The data =
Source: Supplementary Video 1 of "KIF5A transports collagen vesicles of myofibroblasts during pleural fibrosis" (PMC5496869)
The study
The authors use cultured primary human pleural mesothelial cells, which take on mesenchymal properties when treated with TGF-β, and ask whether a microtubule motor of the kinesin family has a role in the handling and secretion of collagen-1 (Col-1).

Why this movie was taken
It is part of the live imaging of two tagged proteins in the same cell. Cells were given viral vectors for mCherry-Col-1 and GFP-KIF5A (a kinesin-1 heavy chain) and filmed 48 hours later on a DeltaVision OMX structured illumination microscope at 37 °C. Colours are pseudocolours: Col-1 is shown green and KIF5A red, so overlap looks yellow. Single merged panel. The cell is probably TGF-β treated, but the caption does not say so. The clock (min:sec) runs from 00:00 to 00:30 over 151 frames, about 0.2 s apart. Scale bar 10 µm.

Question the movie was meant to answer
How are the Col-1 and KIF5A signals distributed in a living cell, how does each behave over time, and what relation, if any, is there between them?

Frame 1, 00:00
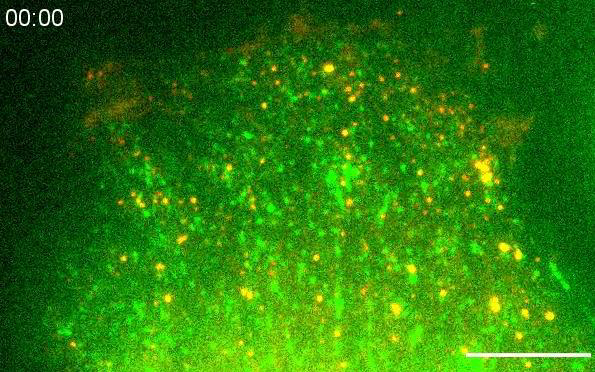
A pleural mesothelial cell makes procollagen-1 in the ER, passes it through the Golgi and ships it to the surface in membrane carriers. In many cells, kinesin-1 walks toward microtubule plus ends, usually at the periphery, so KIF5A is a plausible motor for the outward leg. The film asks whether the tagged motor and collagen sit on the same structures and move together.

At the start, this cell holds Col-1 in hundreds of small puncta plus some larger clumps and short elongated elements, over a haze that strengthens toward one side of the field, probably the thicker, ER-rich cell interior. KIF5A also forms hundreds of spots, but on only partly the same structures: about 85% of its brightest spots coincide with a Col-1 peak, against roughly 13% expected by chance, while about a third of bright Col-1 structures carry no detectable KIF5A. Some spots abut a Col-1 body or lie at the end of an elongated one, and several cluster near one lateral margin. Toward the cell edge, some spots are KIF5A-rich with little Col-1, and diffuse KIF5A fills the peripheral corners, perhaps motor gathered at microtubule ends.

Overlap at this resolution shows proximity, not attachment; the brightest shared spots could be carriers, lysosomes or aggregates of overexpressed protein. A faint Col-1 signal follows KIF5A even in the diffuse corners, so spectral spill may inflate some of the overlap. Movement cannot be judged from one frame.

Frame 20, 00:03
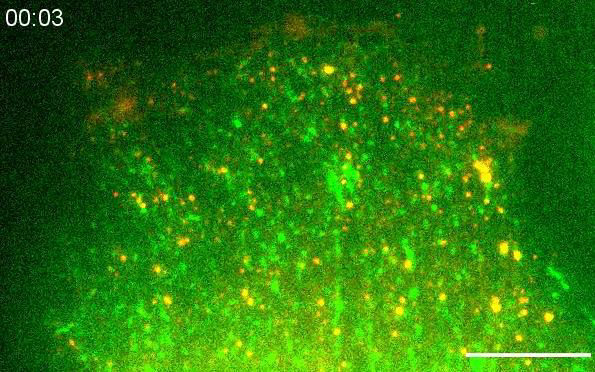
Col-1 and KIF5A structures both make motor-like runs in the first 3 s, though not together. Most KIF5A-bearing spots, including the marginal cluster and the large shared bodies, stay within about a micron, so they are probably tethered, paused or too bulky to travel. The exception lies between the central clump and the front: one KIF5A spot with little Col-1 runs about 2.2 µm outward in 2 s, near 1.1 µm/s, a speed that suits kinesin-1. About a micron to one side, a bright Col-1 body without visible KIF5A also heads outward, stretching and rounding up as it covers about 3 µm at about 0.9 µm/s. They may use parallel microtubules, but they are separate objects.

An elongated Col-1 element in the mid-cell goes the other way. It bends and re-extends as it covers roughly 4 µm, at about 1 µm/s, toward the thicker interior, and ends up against a nearly stationary KIF5A-positive spot. The Col-1 body previously touching that spot has separated from it. The speed and stretching suggest a motor pulling a membrane tubule along a microtubule, but it carries little visible KIF5A and moves inward, so dynein or another motor is possible. Whether the new contact is docking or chance is unclear.

In one peripheral corner, diffuse KIF5A gathers into a rounder patch, perhaps as the thin edge reshapes.

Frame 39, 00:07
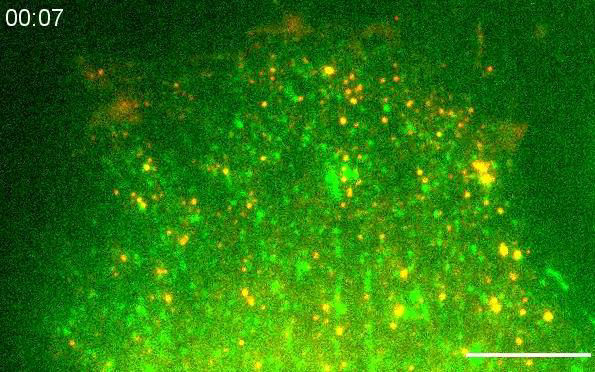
The Col-1 element that had reached a KIF5A-positive spot does not stay there, which weakens the idea of stable docking. Within about 2 s it slides past the spot and stretches into a tubule still touching it, while its leading end reaches the place, about 2.5 µm further inward, where the separated Col-1 body lay. The tubule then shortens, letting go of the spot and gathering into a compact mass. By 00:07, Col-1 there forms a broad patch against a large, nearly stationary KIF5A-positive body; fusion and simple crowding cannot be told apart.

Fast extension followed by recoil suggests a membrane carrier pulled along a microtubule while briefly held at its rear. The KIF5A spot stays put during the passage and shifts inward by less than 1 µm only afterwards, so the two are not travelling as one unit. Dynein may supply the inward pull, and the spot may be a transient tether or merely lie on the same track.

KIF5A makes another short outward run of its own. Just interior to the central clump, a KIF5A spot with faint Col-1 moves about 1.6 µm outward in little more than a second, around 00:03-00:04, and joins two waiting spots. The marginal cluster and central Col-1 clump hold position, and diffuse KIF5A persists at the cell corners.

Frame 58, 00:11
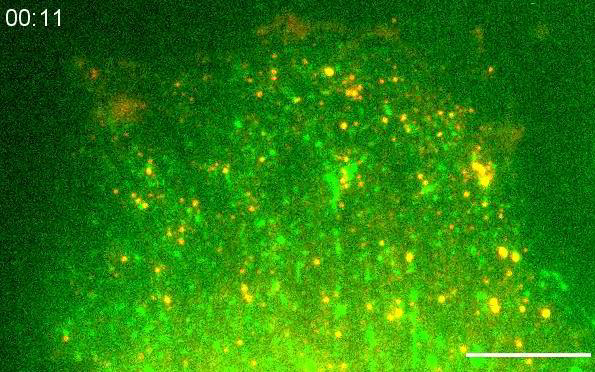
The Col-1 mass does not stay with the KIF5A body it met, so the contact at 00:07 was probably crowding or brief docking, not fusion. Within a second the broad patch draws out into a strip alongside the body, and by 00:11 it is a fainter, broken streak that has mostly pulled clear. A tubule strung out along a microtubule would look like this, though some dimming may be loss of focus. The KIF5A body stays, now resolving into several close spots.

The KIF5A-positive spot the tubule slid past reverses its small inward shift and creeps about 1.3 µm outward over 4 s. That direction would suit kinesin-1, but at about 0.3 µm/s it could equally be a tug-of-war with dynein or drag from the cytoplasm. No large Col-1 element travels with it.

Near the cell's front, several scattered KIF5A spots gather into a tight group, while the central Col-1 clump only lengthens a tail. A rod-like Col-1 element by the lateral margin buckles, so it is flexible, probably membrane-bound.

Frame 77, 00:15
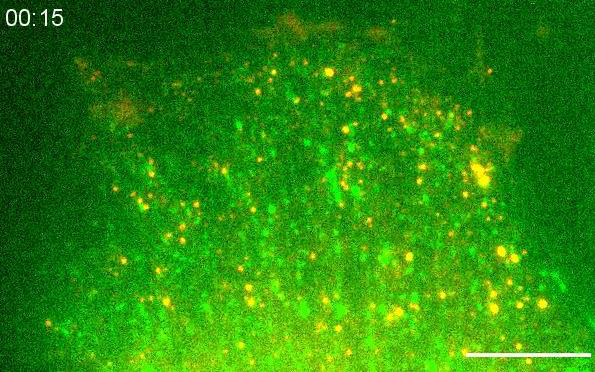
One KIF5A structure now travels outward with collagen aboard, the clearest sign so far of shared transport. A spot near the lateral margin, standing apart from other bodies, moves steadily about 1.8 µm toward the edge in 4 s, near 0.45 µm/s. Its Col-1 signal stays superimposed on the motor as it moves and is about twice that of spots showing KIF5A almost alone, so spectral spill probably does not explain it. A carrier loaded with both is the simplest reading, though a lysosome or aggregate could look similar. In the mid-cell, another KIF5A spot with weaker Col-1 covers about 2 µm outward, mostly in a 2 s burst near 0.9 µm/s, and then pauses.

Larger Col-1 bodies move without visible KIF5A. From about 00:13 a compact one emerges from the deep interior and heads outward about 3.5 µm in 2 s, near 1.8 µm/s, within the range kinesins can reach. In the central clump, one lobe slides roughly 1.5 µm inward past KIF5A spots that only loosen and spread, while its neighbour draws into a rod. A rounded Col-1 patch also appears near a stationary KIF5A body after 00:13 without a traceable approach; it may have risen into focus.

Thus KIF5A probably marks a small moving subset, while most bright bodies, including the marginal cluster, remain parked.

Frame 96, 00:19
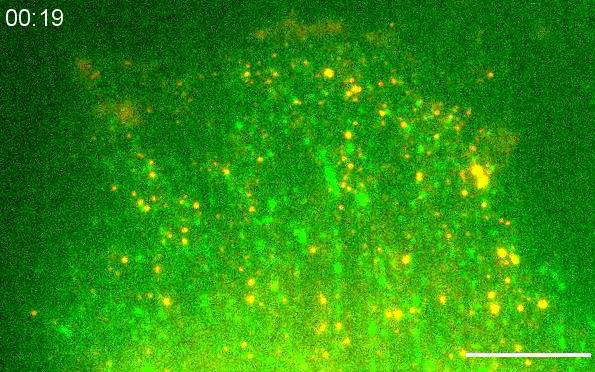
Collagen now makes its fastest outward run, and the cargo that moves best shows no obvious KIF5A. The compact Col-1 body that came outward at 00:13-00:15 first slips back about 2 µm, then reverses at about 00:17 and shoots outward, covering about 6 µm by 00:19 near 3 µm/s. A second body sets off on a roughly parallel path and covers about 3 µm. Slipping back and then moving straight and fast is what a carrier pulled by opposing motors would do. In HeLa cells, kinesin-driven secretory vesicles average about 1.2-1.7 µm/s, and runs above 3 µm/s are rare while KIF5B and KIF13B are present (PMC7710357). The 3 µm/s run is therefore faster than expected for KIF5A alone; another kinesin, or dynein on an oppositely oriented microtubule, may do the pulling.

KIF5A also runs, at a speed closer to kinesin-1's. Along one lateral margin, a KIF5A spot leaves a bright body around 00:16-00:17, covers about 2.6 µm outward in under 2 s, near 1.6 µm/s, and reaches another KIF5A spot; any Col-1 on it is weak. On the opposite margin, the spot carrying both signals advances another 1.4 µm. The mid-cell spot that had run outward turns round and goes about 2.5 µm back inward, so visible KIF5A does not by itself predict outward travel. KIF5A spots beside the central Col-1 clump only regroup. The rounded Col-1 patch that appeared earlier disperses or leaves focus while its KIF5A neighbour stays.

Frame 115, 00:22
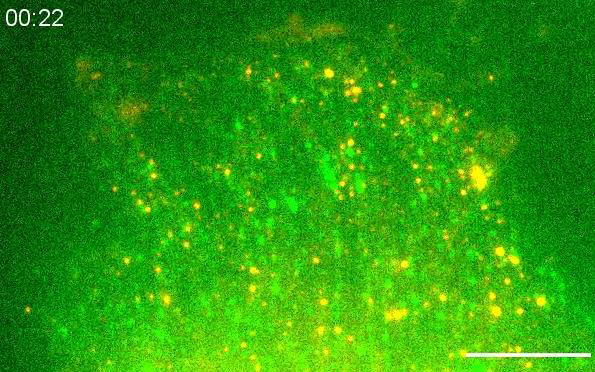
Collagen keeps moving outward on one path and reverses on another, still without obvious KIF5A. The compact Col-1 body that made the fastest run advances another 2.5 µm or so. It starts near 1 µm/s and slows to roughly half that or less, as a carrier might when it loses active motors or meets dynein or an obstacle. The nearest KIF5A spot, a little over 1 µm away at 00:19, creeps inward instead, so the two end almost 5 µm apart and are clearly not travelling together. The second runner advances slightly until about 00:20, then goes back inward about 2.5 µm in roughly a second and is lost in the haze. So abrupt a reversal suggests that a motor of opposite direction, perhaps dynein, took over, or that a stretched tether recoiled.

Some coupling remains possible: beside the central clump, a Col-1 lobe shifts about 1.3 µm outward among KIF5A spots, then stalls.

KIF5A structures also rearrange. A spot near the margin splits into two about 1 µm apart, three interior spots crowd into one cluster, and two neighbouring mid-cell spots move about 1 µm outward in tandem, perhaps on one track. The bright marginal cluster stays parked.

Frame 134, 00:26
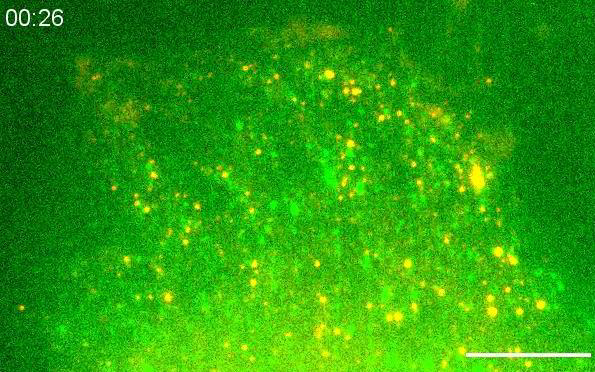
Clustered KIF5A structures separate again, so the interior crowding at 00:22 was probably brief contact, not fusion. One spot leaves the group by 00:23, pauses, then steps outward by 00:25, about 1 µm in all, while the other two stay. It ends roughly 1 µm from a Col-1 body that already lay there at 00:22 and has hardly moved, so the spot approached the collagen rather than arriving with it.

Other KIF5A motion is mostly short and halting. A nearby small spot slides about 1.5 µm outward, the longest of these moves, with little Col-1. Its larger neighbour advances nearly 1 µm by 00:24, then slips back almost half of that, as opposing motors or elastic tethering could cause. The two mid-cell spots continue outward in tandem, about 0.5 µm or less, supporting a common track or link.

More Col-1 bodies emerge in the interior without visible KIF5A; with no traceable approach, arrival and a rise into focus cannot be distinguished. The collagen runner that had advanced by 00:22 goes no further and settles back slightly. The central clump and marginal cluster stay parked, and no comparable long run of a large collagen body is seen, so fast transport appears episodic.

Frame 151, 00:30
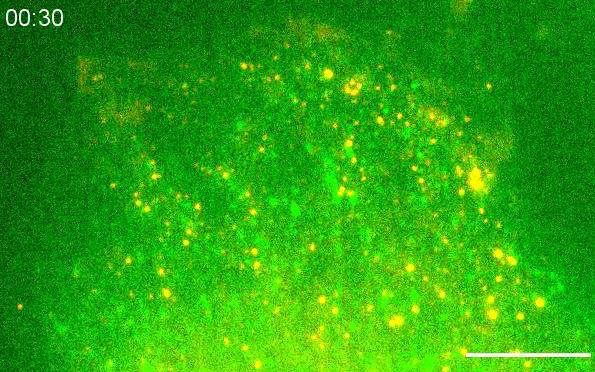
KIF5A-bearing structures now show their most consistent outward drift, though it is slow. The tandem mid-cell pair advances about 1 and 1.4 µm, the rear spot closing the gap, so a shared track with separately driven spots fits better than the rigid link that was possible earlier. Two other interior spots also move outward, about 1.3 and 1.6 µm. At roughly 0.3-0.4 µm/s, all are slower than the fast runs of either protein, which suits kinesin-1 working against dynein, drag or tethers; slow bulk flow is less likely, because neighbouring spots stay still or slip inward.

Beside the central Col-1 clump, scattered KIF5A spots gather at its inner end as a small Col-1 lobe shifts about 1 µm toward them. This is close association without shared travel outward. Near the front, KIF5A spots tighten into a rosette, while the marginal cluster stays parked.

The lateral spot carrying both signals, now near the cell's edge, has almost stopped, with Col-1 and KIF5A still superimposed after a joint journey of about 5 µm. Over 30 s, then, the movie shows the two proteins travelling outward together on at least one structure, while the fastest collagen carriers lacked visible KIF5A. It supports a KIF5A role on a subset of carriers without proving that the motor moves or secretes the collagen.

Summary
A pleural mesothelial cell makes procollagen-1 in the ER, passes it through the Golgi and sends it outward in membrane carriers that microtubule motors can pull. Here Col-1 occupies many puncta, tubules and clumps, while KIF5A marks a partly overlapping set of spots plus diffuse pools at cell corners (00:00). In the first 3 s a KIF5A spot and a separate Col-1 body each ran 2-3 µm outward near 1 µm/s. From 00:00 to 00:11 another Col-1 element ran inward, stretched past a KIF5A-positive spot, massed beside a KIF5A-positive body and drew away, so neither contact lasted. A compact Col-1 body came outward at 00:13-00:15, slipped back, then ran about 6 µm near 3 µm/s (00:17-00:19) without visible KIF5A, and slowed by 00:22; a second advanced and reversed. Most KIF5A spots paused or crept both ways, with a few short runs near 1-1.6 µm/s. A lateral spot carrying both proteins travelled about 5 µm toward the edge between 00:07 and 00:30, and a mid-cell pair advanced about 3 µm after 00:15. The central Col-1 clump reshaped in place and the marginal KIF5A cluster barely moved. Transport was episodic, probably reflecting motor recruitment, opposing motors and tethers.

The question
Partly. Most bright KIF5A spots coincide with a Col-1 peak (about 85%, against 13% by chance), but about a third of bright Col-1 structures lack detectable KIF5A (00:00). Col-1 makes the fastest runs, in both directions (00:17-00:20), while KIF5A spots mostly move slowly, with net outward travel in a subset. One lateral spot shows both signals superimposed over about 5 µm of outward travel (00:07-00:30), which is good evidence for a shared moving structure. The large, traceable Col-1 bodies did not travel with a KIF5A spot, and some KIF5A runs carried little Col-1. Two cautions apply: a faint Col-1 signal follows KIF5A even in diffuse corners, so spectral spill may add overlap, although the lateral spot has about twice the Col-1 expected from that; and Col-1 background rises everywhere, also outside the cell. The movie supports KIF5A riding with collagen on some carriers; it does not show that KIF5A moves or secretes it.

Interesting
1. The lateral spot carrying KIF5A and Col-1 slows near the periphery, covering about 2.5 µm from 00:07 to 00:15 but only 0.7 µm from 00:22 to 00:30. It may be reaching a microtubule end or cortical tether. The slowing is clear, the cause uncertain. Label microtubules and plus-end proteins, then depolymerise with nocodazole.

2. Separate KIF5A spots near the front gather into a ring-like rosette by 00:30. They could surround one endosome or carrier, or collect where microtubules converge. I am fairly sure of the gathering, unsure of the structure. Test with endosome, lysosome and membrane markers in 3D.

3. The diffuse KIF5A corner beside the marginal cluster draws in, its outer tip retreating about 2 µm and its centre nearly 1 µm, and nearby bodies shift inward about 0.6-0.7 µm. A speck outside the cell does not follow, so this is probably local edge retraction, perhaps with motor held at microtubule ends; focus drift is still possible. I am moderately confident. Image a membrane marker and actin, inhibit myosin, and compare motor-dead KIF5A.

What you need to do = From the records above, quote only the lines running from the line with "Question the movie was meant to answer" to the line with "Frame 1, 00:00", both lines included.

Answer to this exercise =
Question the movie was meant to answer
How are the Col-1 and KIF5A signals distributed in a living cell, how does each behave over time, and what relation, if any, is there between them?

Frame 1, 00:00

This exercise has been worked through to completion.